Nous étions 15 cyclos, ne manquaient que Solange, Eliane et J-Pierre, J-Yves et Joel. Nous avons parcouru 59km avec un denivelé de 730m. Température 17°C.

JFR


samedi 12 avril 2014

Et la randonnée de Trie !!!

Une belle après-midi s'annonce, encore un peu fraîche, et un joli groupe de 15 cyclos se presse sur la place. Deux absences notoires, Eliane et J-Pierre. Deux présences bienvenues, Anne et J-René. Notons également le retour de Daniel, et la 1ere de J-Christophe, en phase d'apprentissage.
Pascal propose son circuit de Villembits, ça convient parfaitement à ceux qui manquent un peu de kilomètres. Les autres rallongeront, ce ne sont pas les possibilités qui manquent dans ce secteur.

Direction plein sud, vers Trie. Le groupe s'étire paresseusement, puis se regroupe sur les hauteurs de Cestias, avant de plonger vers la capitale du cochon.
A Trie, on ne voit rien de particulier. Après une pause bavardage qui s'éternise, Pascal donne le signal du départ vers son objectif, la pointe sud de son circuit à la tournée de Sere-Rustaing, près du lac éponyme.

Le groupe se scinde en deux à partir de là : les plus motivés poursuivent vers le poteau de Burg, en rallongeant vers la tournée de Castera-Lanusse. Au poteau, nous rencontrons la "Roue Libre" de Bernac-Debat. On discute de leur célèbre randonnée de la Traversée des Baronnies. Ils nous informent qu'il sont sur la randonnée de Trie ! Là, on tombe sur le cul : personne n'était au courant, et même à Trie, on n'a rien vu en passant. Dommage. On ne la manque jamais habituellement. L'information a parfois du mal à passer.

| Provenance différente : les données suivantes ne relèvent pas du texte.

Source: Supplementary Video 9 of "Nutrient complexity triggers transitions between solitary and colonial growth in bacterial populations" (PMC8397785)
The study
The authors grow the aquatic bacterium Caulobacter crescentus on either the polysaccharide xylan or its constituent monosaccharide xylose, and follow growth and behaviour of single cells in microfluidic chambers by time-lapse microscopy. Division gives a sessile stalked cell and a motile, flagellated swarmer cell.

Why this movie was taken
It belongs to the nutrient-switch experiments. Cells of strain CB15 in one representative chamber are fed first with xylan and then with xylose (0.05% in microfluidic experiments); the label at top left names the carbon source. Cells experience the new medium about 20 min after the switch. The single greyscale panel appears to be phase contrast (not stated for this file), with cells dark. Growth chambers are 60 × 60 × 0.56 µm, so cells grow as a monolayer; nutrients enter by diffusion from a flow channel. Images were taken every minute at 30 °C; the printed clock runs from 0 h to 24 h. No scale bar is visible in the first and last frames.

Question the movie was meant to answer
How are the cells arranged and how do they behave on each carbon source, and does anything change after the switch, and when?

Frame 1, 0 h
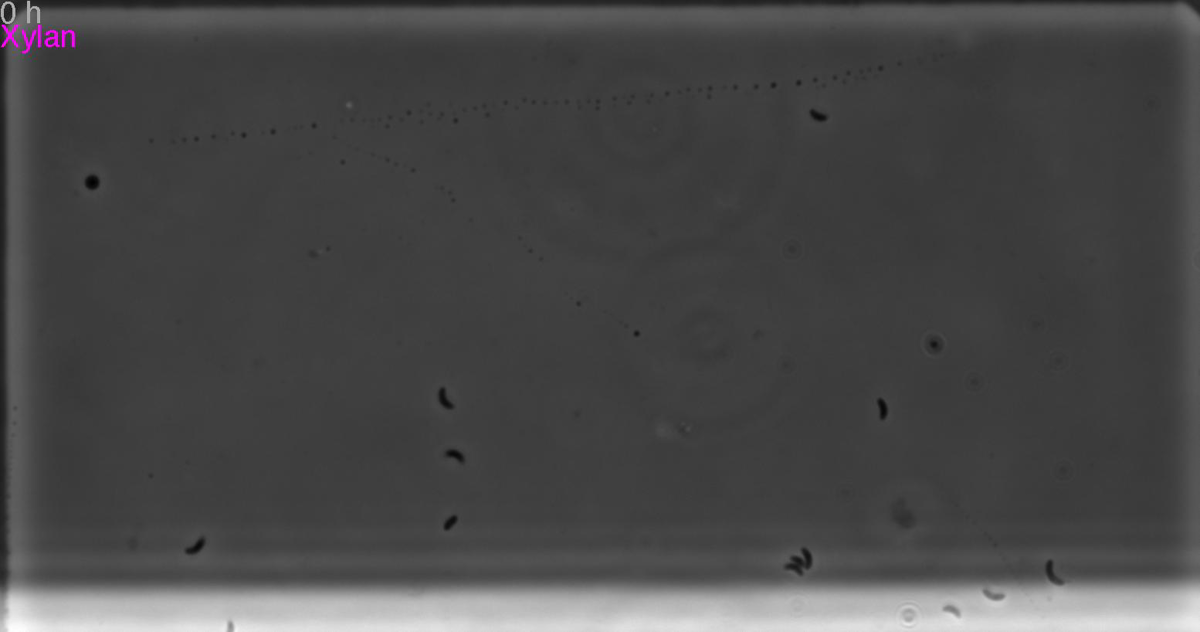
Caulobacter crescentus is starting out on xylan as a sparse founder population. About seven crescent-shaped cells sit alone, and only one tight cluster, of perhaps three cells, lies near the chamber's mouth, where nutrients diffuse in from the flow channel. The curvature is typical of the species, in which the filament crescentin bends the cell, but stalks and flagella are not resolved, so I cannot tell stalked cells from swarmers here.

Each division yields a stalked cell, which can stay anchored by its adhesive holdfast and divide again, and a flagellated swarmer, which must differentiate into a stalked cell before it replicates. Whether daughters stay or swim off therefore shapes the colony. Xylan is too large to import intact, so enzymes must first cut it into oligomers and xylose. If these fragments leak away, a lone cell loses part of its yield, while close neighbours could capture one another's products. Xylose is taken up directly, so crowding should bring mainly competition.

The experiment asks whether cells group on xylan and disperse on xylose. One still frame shows neither growth nor motility, and the single cluster may simply have been loaded that way, so this is the baseline for later frames.

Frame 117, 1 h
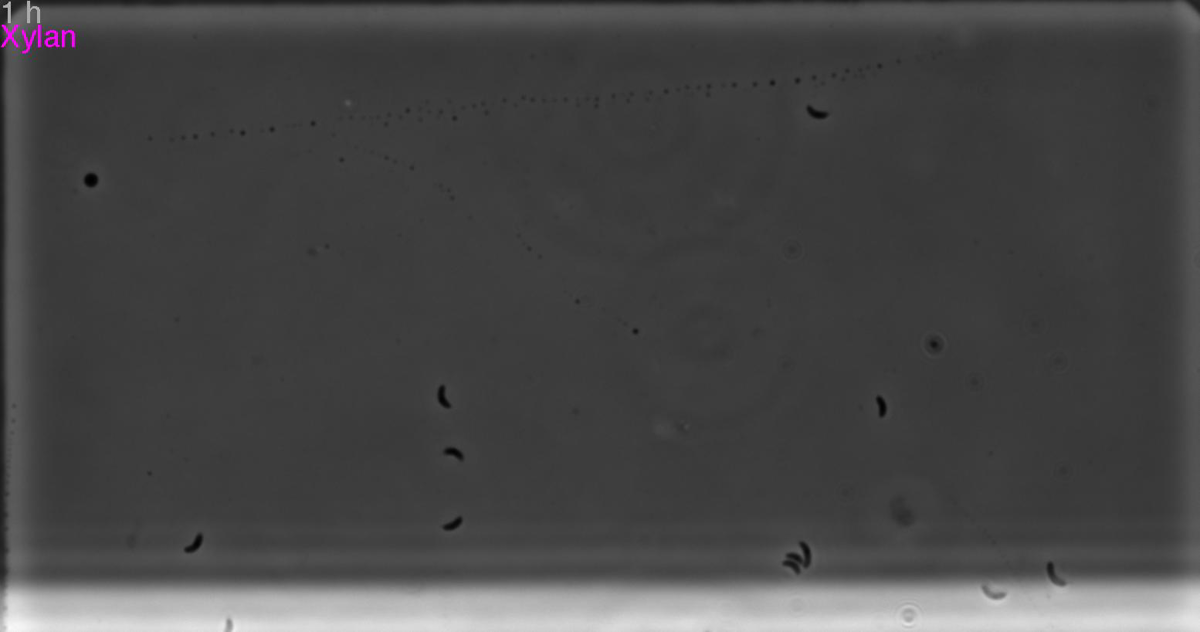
The Caulobacter founders remain resident and show no completed division on xylan. The isolated cells and the tight cluster keep their positions, with no gain in number within the chamber. The clock prints only whole hours; at about one image per minute this interval lasts nearly two hours.

Two cells have begun to grow, slowly at first. The cell deepest in the chamber becomes about a quarter longer. The lowest cell of the column of three lengthens gradually by about a fifth, and late in the interval it turns from a short rod into a crescent. The turn is probably a roll that shows its curvature in profile, while the gain in length is real growth. The other founders may still be adjusting to xylan, or may be limited by how slowly they obtain soluble sugars from it.

Staying put suggests holdfast attachment, but the shallow chamber could also pin cells. One cell in the flow channel disappeared, either swept off or swimming away. Nothing has joined the cluster, so it gives no evidence yet for active grouping.

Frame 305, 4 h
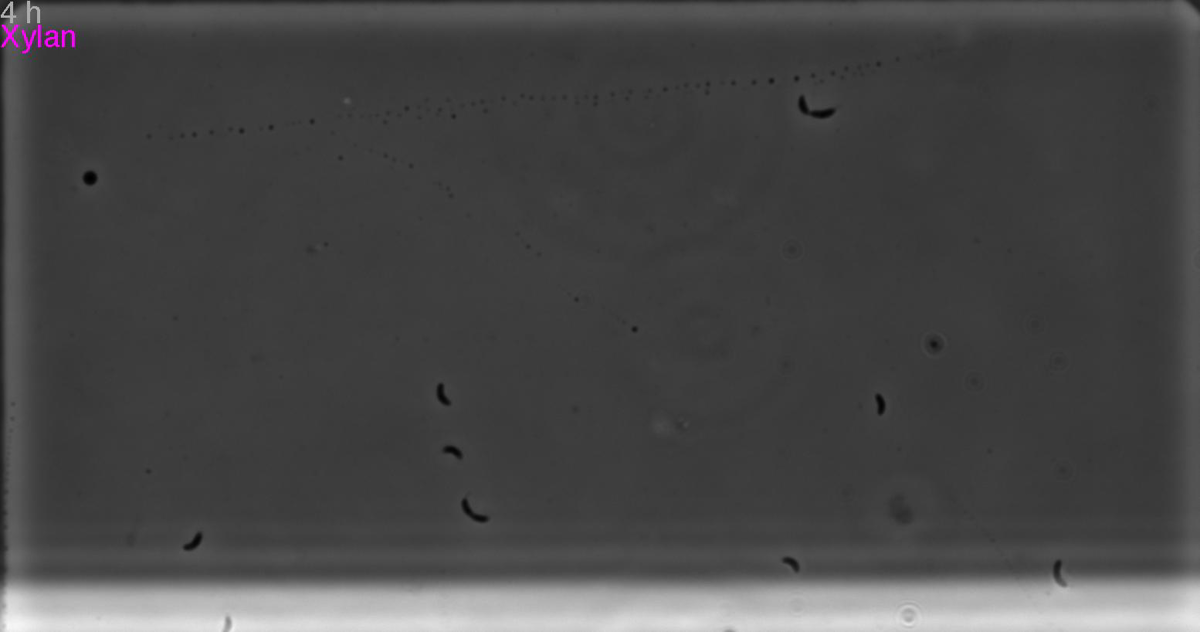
Growth on xylan is now clear in two Caulobacter cells inside the chamber and one in the flow channel, while the other founders barely change. The deepest cell lengthened steadily, doubling in a little under 3 h, and now bends sharply into two end-to-end rods. This is probably the chamber's first division, although the daughters still touch and may not be fully separated. The lowest cell of the column of three also elongated, more slowly, while swinging round as if pivoting on an attached pole.

Both growers in the chamber now carry a faint thread at one outer pole, probably a stalk, so they are sessile, replicating cells. No such thread shows on the non-growing neighbour in the column, so cell type or cell-cycle stage may help decide who grows. Because one grower lies deepest and another near the mouth, distance from the xylan supply alone cannot explain it. Enzyme output could differ too, but nothing here reports it.

The cluster at the mouth lost two of its three cells one after the other soon after 2 h, so those neighbours were not durably attached. The growing channel cell kinked at its middle, flipped round and left shortly after 4 h. Whether these cells swam or were swept away is unclear. The only new grouping comes from division, not from cells joining.

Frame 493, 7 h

Le retour est classique, rapide, au moins jusqu'à Villembits. C'est ensuite une succession de petite bosses que J-René appelle des côtes et qui lui brisent temporairement les jambes. Solange en profite pour traîner un peu, son homme n'est pas là pour la booster, ça se sent...

J-René retrouve ses jambes sur la plaine de Castex et nous devance largement à l'arrivée à Miélan.